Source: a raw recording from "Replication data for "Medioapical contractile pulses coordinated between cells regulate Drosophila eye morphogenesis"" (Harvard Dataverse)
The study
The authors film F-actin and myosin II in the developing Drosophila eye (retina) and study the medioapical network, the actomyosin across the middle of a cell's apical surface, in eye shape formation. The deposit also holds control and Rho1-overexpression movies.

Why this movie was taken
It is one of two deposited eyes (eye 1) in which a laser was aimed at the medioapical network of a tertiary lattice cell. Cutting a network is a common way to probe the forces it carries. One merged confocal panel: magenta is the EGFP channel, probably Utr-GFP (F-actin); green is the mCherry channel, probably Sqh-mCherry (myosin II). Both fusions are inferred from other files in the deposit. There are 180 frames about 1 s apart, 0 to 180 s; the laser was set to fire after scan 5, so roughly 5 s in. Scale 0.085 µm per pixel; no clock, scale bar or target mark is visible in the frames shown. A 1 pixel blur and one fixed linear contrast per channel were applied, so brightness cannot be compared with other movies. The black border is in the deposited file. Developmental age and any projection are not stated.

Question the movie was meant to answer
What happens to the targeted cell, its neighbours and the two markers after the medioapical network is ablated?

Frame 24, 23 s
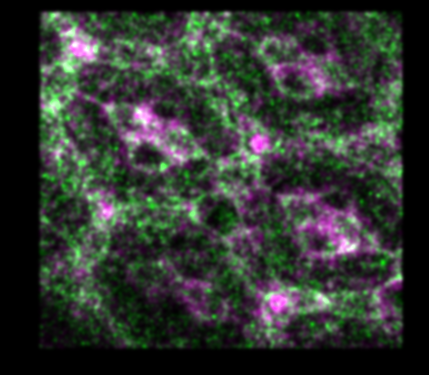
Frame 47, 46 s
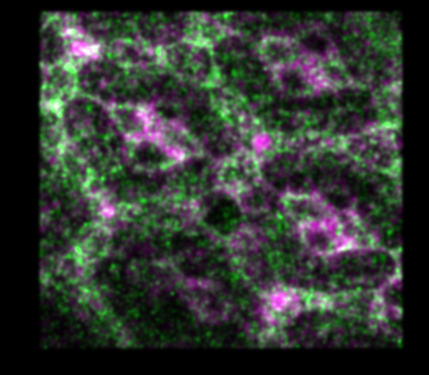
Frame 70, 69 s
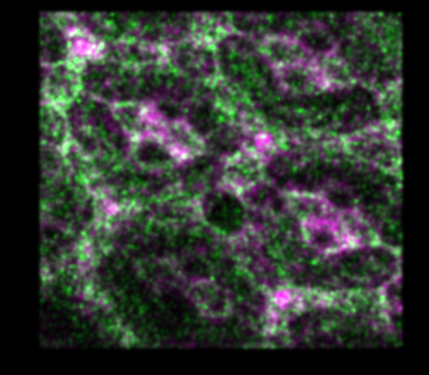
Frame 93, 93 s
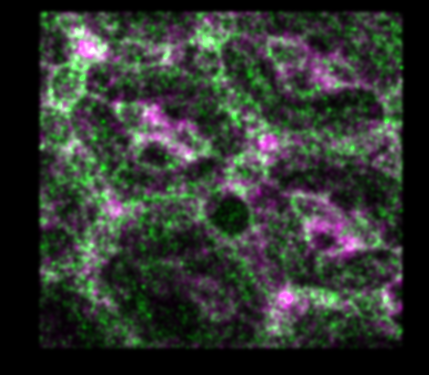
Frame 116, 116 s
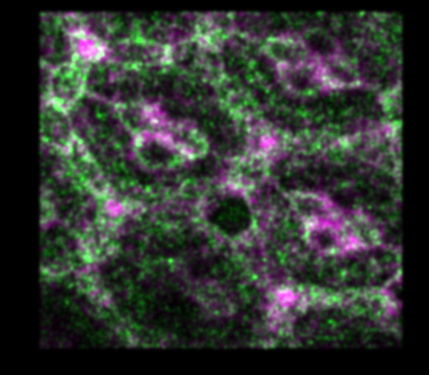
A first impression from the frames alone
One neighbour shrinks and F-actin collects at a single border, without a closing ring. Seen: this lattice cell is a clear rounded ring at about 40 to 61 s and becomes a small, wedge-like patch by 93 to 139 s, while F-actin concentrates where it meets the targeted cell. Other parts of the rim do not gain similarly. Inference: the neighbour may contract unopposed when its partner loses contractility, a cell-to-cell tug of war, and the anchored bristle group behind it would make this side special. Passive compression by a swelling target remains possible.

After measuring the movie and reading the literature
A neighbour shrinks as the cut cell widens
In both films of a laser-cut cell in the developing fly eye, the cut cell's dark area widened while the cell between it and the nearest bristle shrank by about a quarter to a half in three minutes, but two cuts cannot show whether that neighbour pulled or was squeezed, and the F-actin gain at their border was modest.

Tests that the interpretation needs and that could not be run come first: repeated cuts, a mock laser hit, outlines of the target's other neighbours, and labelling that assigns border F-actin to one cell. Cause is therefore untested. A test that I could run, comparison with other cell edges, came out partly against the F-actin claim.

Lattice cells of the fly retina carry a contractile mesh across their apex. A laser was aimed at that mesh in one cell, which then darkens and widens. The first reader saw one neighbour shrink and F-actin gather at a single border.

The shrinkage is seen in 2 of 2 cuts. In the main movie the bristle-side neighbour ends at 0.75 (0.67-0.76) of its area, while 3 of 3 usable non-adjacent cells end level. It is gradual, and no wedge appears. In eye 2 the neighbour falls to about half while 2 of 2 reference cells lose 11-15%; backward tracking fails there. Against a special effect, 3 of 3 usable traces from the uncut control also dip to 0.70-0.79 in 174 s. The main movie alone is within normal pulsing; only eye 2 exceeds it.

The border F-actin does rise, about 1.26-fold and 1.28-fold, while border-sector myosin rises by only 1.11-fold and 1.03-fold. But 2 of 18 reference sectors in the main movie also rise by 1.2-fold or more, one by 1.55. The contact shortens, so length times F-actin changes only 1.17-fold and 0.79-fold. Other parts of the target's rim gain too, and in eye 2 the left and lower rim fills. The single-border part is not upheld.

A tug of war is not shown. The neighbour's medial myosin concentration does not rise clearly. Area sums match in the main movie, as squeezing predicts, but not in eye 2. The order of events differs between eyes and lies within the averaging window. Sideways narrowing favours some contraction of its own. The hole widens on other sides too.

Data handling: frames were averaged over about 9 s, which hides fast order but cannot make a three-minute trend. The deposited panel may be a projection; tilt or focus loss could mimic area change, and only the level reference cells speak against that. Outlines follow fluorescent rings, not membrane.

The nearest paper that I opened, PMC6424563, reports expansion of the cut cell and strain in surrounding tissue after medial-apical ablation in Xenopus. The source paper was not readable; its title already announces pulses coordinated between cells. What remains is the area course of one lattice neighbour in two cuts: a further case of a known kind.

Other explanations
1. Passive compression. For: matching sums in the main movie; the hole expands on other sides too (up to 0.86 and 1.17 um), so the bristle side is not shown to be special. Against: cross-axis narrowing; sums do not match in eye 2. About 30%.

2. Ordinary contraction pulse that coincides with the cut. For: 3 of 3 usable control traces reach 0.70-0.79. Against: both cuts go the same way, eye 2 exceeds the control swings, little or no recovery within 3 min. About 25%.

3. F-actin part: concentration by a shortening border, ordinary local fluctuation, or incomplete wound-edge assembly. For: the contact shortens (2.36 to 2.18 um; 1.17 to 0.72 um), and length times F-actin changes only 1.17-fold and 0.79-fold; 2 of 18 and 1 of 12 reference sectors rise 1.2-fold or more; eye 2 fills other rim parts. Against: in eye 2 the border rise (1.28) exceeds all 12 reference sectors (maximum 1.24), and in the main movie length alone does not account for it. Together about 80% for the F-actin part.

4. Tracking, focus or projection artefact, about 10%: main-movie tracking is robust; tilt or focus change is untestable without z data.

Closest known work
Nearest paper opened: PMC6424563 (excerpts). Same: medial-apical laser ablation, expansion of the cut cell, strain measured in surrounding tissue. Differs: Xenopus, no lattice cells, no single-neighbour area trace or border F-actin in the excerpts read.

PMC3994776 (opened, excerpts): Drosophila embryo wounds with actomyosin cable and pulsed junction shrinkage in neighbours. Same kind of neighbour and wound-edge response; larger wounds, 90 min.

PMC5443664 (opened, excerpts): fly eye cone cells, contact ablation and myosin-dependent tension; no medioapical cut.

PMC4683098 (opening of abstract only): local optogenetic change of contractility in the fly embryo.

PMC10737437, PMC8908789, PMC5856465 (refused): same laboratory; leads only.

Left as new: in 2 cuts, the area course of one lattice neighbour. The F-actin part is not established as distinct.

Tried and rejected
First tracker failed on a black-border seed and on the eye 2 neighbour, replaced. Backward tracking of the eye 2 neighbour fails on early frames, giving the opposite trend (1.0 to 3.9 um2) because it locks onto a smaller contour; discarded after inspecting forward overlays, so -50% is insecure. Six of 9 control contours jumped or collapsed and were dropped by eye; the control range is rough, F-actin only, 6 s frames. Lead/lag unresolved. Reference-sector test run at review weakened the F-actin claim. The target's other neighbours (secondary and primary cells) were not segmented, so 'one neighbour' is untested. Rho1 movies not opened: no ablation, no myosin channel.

● ● ●

Exercise details
Filter the entries down to the lines holding the string "network". Copy each of those lines.

Answer to this problem
The authors film F-actin and myosin II in the developing Drosophila eye (retina) and study the medioapical network, the actomyosin across the middle of a cell's apical surface, in eye shape formation. The deposit also holds control and Rho1-overexpression movies.
It is one of two deposited eyes (eye 1) in which a laser was aimed at the medioapical network of a tertiary lattice cell. Cutting a network is a common way to probe the forces it carries. One merged confocal panel: magenta is the EGFP channel, probably Utr-GFP (F-actin); green is the mCherry channel, probably Sqh-mCherry (myosin II). Both fusions are inferred from other files in the deposit. There are 180 frames about 1 s apart, 0 to 180 s; the laser was set to fire after scan 5, so roughly 5 s in. Scale 0.085 µm per pixel; no clock, scale bar or target mark is visible in the frames shown. A 1 pixel blur and one fixed linear contrast per channel were applied, so brightness cannot be compared with other movies. The black border is in the deposited file. Developmental age and any projection are not stated.
What happens to the targeted cell, its neighbours and the two markers after the medioapical network is ablated?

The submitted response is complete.